The records below:

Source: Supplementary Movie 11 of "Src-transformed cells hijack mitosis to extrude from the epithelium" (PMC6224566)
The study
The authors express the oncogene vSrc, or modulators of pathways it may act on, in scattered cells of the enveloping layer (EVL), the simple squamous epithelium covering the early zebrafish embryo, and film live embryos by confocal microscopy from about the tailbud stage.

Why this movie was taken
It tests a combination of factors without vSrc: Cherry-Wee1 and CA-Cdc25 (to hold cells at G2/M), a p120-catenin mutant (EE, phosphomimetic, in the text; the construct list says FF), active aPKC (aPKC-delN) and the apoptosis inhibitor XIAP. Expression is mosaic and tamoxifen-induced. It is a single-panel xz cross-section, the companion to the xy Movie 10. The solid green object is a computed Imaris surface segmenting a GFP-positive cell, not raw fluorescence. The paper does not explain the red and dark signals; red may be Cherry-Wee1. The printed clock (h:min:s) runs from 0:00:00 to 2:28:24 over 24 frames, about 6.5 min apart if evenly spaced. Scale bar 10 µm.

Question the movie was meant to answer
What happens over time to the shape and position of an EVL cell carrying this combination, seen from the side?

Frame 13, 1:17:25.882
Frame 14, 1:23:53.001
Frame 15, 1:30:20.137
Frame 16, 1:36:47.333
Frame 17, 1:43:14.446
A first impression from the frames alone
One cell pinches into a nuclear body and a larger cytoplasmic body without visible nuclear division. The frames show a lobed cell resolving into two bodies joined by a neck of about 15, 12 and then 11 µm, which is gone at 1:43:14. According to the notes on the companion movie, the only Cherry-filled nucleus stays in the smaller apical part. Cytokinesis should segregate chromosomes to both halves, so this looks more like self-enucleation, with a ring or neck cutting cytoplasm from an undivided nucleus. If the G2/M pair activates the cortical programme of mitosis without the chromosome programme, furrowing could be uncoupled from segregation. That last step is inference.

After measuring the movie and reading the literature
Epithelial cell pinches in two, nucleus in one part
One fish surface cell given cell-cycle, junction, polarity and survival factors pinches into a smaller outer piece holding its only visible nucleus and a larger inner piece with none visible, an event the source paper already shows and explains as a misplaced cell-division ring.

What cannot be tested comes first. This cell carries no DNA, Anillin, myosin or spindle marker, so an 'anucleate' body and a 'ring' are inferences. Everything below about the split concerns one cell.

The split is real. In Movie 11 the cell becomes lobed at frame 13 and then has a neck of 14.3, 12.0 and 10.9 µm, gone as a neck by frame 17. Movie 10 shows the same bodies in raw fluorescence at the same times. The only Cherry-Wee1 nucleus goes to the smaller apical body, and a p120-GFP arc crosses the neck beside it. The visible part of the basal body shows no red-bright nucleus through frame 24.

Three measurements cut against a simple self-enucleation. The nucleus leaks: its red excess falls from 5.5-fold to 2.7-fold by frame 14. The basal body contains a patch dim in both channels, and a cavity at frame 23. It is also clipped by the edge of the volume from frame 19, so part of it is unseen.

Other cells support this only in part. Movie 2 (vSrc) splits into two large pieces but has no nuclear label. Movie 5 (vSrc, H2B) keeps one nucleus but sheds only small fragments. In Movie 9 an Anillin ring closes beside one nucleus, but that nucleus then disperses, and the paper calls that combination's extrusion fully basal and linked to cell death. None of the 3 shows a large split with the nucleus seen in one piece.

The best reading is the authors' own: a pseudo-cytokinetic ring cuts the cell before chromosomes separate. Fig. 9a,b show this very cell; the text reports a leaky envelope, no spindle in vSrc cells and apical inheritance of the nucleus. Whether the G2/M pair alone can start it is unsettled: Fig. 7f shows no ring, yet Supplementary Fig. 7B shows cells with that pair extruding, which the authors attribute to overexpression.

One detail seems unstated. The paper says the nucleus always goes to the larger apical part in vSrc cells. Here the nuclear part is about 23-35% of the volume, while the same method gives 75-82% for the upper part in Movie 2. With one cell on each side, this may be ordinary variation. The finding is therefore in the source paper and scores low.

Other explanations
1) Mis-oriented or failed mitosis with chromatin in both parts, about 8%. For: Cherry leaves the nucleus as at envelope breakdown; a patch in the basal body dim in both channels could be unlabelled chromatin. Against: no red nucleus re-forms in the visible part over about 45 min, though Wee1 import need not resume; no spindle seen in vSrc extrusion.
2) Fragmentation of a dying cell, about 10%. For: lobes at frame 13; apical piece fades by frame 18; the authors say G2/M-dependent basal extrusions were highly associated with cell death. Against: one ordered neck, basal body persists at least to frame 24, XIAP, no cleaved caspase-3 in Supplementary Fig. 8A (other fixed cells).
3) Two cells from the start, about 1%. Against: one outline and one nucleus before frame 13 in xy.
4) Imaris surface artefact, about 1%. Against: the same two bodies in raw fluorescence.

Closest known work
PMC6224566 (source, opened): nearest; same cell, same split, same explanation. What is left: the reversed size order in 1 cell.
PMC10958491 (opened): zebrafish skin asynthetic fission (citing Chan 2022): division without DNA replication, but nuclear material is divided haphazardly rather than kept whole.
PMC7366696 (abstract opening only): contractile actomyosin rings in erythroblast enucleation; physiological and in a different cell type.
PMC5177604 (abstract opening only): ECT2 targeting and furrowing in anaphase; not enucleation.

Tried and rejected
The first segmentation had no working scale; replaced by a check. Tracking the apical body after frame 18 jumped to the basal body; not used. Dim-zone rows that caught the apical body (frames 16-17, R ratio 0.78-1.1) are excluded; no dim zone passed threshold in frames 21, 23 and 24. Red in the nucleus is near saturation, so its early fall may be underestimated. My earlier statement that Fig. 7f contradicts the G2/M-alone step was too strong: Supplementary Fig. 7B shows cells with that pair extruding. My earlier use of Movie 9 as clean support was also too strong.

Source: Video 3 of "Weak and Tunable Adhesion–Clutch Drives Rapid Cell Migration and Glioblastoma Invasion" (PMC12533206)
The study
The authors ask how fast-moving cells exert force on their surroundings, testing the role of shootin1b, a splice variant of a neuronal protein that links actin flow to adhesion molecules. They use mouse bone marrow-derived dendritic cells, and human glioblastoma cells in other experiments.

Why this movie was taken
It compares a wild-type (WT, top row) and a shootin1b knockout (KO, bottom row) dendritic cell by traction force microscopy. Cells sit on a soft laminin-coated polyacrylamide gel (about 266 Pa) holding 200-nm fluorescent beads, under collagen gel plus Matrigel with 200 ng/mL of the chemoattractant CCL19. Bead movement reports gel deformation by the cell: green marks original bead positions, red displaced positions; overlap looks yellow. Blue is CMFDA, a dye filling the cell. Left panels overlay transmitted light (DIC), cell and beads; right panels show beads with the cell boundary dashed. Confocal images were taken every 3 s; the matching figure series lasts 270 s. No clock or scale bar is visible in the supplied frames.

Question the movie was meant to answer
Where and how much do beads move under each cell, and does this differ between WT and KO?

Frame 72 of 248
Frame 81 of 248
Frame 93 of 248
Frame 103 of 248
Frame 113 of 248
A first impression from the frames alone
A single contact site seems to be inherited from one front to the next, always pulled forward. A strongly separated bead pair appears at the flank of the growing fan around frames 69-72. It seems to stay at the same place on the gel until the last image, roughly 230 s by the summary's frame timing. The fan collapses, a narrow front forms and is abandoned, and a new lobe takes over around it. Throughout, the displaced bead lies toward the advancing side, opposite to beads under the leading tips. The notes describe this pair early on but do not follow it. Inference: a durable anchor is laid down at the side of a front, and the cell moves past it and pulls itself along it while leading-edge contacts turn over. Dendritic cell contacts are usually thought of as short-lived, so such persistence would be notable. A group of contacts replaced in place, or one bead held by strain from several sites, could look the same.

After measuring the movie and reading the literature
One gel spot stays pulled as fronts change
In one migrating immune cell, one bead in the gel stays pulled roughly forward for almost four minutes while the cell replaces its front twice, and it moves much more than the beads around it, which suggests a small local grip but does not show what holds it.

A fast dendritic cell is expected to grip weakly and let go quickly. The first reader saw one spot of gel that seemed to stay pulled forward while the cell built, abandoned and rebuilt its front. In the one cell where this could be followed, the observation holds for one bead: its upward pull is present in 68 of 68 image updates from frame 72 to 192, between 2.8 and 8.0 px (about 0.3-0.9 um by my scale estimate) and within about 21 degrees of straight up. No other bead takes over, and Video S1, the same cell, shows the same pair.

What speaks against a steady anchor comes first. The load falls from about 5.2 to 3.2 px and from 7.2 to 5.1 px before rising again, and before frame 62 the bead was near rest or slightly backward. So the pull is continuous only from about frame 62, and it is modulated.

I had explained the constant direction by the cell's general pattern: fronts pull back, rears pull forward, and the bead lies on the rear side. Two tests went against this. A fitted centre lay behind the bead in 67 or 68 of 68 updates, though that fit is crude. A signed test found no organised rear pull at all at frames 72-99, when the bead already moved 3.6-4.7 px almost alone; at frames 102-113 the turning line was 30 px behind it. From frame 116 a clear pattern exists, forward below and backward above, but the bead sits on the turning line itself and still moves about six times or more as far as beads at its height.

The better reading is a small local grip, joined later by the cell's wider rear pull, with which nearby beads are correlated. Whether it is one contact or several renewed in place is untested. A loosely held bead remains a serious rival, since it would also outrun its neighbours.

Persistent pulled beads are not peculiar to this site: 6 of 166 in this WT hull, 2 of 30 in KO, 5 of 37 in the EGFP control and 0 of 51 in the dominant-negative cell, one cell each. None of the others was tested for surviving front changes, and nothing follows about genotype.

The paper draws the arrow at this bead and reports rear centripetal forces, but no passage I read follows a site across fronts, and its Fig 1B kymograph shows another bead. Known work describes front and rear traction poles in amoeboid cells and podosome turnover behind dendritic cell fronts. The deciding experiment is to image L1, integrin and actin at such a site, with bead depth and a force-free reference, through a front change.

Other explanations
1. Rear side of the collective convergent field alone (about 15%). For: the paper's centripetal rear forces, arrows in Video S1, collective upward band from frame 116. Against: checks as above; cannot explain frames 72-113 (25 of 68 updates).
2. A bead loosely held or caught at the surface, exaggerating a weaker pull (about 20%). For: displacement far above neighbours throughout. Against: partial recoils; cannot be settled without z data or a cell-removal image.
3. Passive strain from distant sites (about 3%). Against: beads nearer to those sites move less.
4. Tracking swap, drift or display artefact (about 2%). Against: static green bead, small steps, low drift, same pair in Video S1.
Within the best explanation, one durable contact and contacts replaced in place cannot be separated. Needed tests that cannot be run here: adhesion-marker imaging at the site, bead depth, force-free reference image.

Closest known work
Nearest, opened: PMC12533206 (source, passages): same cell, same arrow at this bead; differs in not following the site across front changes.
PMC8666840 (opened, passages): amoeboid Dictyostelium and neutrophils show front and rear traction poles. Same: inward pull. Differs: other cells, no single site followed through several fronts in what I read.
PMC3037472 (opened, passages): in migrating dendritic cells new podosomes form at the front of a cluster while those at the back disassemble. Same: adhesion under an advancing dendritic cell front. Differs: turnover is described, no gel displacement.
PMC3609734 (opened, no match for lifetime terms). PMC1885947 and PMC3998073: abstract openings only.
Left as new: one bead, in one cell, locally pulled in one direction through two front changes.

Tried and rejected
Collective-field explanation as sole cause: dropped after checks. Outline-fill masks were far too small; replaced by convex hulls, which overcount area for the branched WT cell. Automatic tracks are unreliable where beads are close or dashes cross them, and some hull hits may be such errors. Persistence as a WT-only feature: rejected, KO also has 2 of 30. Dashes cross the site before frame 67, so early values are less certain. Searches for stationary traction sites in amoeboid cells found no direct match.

End of The records.

# What to do
Would you print, exactly as written, every line above from the one holding "Frame 81 of 248" through the one holding "Frame 113 of 248", with both included and no other lines?

# Output below
Frame 81 of 248
Frame 93 of 248
Frame 103 of 248
Frame 113 of 248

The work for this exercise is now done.